All lines with the word "presenting" must be pulled from the entries below.

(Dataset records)
|---|
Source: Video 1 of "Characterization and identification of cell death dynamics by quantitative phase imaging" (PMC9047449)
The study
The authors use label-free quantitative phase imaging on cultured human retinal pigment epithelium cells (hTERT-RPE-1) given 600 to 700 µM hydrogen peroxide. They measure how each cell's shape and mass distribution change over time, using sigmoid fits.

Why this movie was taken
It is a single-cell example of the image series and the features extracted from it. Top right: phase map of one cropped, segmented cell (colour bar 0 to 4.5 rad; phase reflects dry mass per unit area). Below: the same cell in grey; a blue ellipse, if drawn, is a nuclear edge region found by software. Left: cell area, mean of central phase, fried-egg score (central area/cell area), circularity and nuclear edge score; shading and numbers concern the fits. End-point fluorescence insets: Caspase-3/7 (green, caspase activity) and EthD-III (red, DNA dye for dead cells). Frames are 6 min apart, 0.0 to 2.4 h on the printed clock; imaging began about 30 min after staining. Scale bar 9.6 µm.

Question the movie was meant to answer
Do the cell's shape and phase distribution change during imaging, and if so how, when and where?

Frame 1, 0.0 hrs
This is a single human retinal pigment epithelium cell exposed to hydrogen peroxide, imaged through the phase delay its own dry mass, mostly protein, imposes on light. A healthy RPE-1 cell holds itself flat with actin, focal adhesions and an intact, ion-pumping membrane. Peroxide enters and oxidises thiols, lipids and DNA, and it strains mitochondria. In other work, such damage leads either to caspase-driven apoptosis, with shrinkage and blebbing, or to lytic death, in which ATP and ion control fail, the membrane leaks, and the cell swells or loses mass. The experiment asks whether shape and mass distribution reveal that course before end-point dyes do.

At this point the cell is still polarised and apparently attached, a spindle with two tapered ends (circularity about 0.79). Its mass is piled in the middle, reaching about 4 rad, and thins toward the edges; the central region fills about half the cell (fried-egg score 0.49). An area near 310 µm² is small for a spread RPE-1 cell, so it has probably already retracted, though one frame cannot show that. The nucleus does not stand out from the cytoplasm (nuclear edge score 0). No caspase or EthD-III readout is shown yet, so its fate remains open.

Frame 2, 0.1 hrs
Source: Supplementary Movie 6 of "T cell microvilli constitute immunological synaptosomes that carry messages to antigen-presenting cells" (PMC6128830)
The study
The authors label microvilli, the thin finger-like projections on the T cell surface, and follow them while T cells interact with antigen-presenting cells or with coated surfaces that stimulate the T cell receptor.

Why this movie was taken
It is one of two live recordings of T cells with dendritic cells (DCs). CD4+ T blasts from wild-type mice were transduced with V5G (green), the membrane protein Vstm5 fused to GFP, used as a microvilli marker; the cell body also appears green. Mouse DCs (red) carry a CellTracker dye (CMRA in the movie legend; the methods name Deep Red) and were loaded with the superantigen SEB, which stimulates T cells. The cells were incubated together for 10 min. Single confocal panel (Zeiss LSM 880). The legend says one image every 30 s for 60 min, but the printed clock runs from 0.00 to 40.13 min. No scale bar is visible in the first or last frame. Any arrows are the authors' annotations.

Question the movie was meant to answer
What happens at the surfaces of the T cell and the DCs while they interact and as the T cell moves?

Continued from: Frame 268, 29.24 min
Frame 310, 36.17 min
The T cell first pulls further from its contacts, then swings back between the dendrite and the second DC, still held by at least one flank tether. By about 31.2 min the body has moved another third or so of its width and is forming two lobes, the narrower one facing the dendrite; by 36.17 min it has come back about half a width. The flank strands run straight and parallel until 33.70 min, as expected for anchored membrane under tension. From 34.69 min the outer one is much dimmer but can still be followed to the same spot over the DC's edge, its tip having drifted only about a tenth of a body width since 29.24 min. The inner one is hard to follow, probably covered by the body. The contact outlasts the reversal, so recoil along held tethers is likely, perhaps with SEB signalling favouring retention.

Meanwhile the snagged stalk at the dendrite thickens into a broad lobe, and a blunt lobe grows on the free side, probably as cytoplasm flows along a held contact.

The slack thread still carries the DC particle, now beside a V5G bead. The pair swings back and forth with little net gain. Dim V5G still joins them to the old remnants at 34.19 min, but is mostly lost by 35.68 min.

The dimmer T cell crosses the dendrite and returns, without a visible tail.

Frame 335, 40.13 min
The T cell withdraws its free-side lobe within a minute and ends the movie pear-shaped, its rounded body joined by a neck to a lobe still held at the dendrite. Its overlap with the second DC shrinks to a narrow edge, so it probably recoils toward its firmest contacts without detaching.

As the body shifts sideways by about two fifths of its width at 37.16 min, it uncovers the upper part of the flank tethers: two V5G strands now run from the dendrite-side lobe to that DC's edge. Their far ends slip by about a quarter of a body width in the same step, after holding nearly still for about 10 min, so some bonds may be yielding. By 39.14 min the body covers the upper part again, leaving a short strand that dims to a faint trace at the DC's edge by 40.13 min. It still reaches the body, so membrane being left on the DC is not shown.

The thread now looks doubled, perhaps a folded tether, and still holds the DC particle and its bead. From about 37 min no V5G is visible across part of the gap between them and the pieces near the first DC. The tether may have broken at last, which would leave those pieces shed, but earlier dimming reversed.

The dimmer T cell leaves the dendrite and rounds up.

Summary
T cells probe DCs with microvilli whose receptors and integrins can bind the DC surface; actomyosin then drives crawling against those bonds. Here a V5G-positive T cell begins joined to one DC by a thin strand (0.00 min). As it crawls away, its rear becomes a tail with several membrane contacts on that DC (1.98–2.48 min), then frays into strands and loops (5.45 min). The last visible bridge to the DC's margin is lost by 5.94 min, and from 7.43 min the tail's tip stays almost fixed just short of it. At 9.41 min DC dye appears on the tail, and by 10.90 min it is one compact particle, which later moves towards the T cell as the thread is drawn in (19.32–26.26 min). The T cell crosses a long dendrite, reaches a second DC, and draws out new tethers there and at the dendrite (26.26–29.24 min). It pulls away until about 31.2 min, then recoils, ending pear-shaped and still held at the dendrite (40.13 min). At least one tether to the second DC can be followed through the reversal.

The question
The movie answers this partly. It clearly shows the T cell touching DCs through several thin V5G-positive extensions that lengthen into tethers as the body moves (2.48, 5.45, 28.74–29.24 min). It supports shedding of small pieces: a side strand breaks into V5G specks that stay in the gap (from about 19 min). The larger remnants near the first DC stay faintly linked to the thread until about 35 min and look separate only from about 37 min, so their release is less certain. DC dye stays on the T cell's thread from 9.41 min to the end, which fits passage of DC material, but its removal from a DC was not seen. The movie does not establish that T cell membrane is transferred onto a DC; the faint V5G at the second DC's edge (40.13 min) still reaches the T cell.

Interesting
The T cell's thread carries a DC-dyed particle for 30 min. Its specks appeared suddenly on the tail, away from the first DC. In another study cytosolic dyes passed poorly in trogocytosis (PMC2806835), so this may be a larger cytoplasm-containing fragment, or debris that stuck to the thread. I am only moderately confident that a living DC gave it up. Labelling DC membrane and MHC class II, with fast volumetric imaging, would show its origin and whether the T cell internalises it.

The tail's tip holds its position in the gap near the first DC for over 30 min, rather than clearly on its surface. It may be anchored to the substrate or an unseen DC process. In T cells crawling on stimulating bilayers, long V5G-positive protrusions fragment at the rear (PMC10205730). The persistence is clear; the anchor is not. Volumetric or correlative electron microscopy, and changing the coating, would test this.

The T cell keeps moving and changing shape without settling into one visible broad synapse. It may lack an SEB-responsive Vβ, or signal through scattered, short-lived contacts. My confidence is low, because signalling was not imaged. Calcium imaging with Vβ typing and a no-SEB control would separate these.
|---|
• Result of this exercise:
Source: Supplementary Movie 6 of "T cell microvilli constitute immunological synaptosomes that carry messages to antigen-presenting cells" (PMC6128830)
The authors label microvilli, the thin finger-like projections on the T cell surface, and follow them while T cells interact with antigen-presenting cells or with coated surfaces that stimulate the T cell receptor.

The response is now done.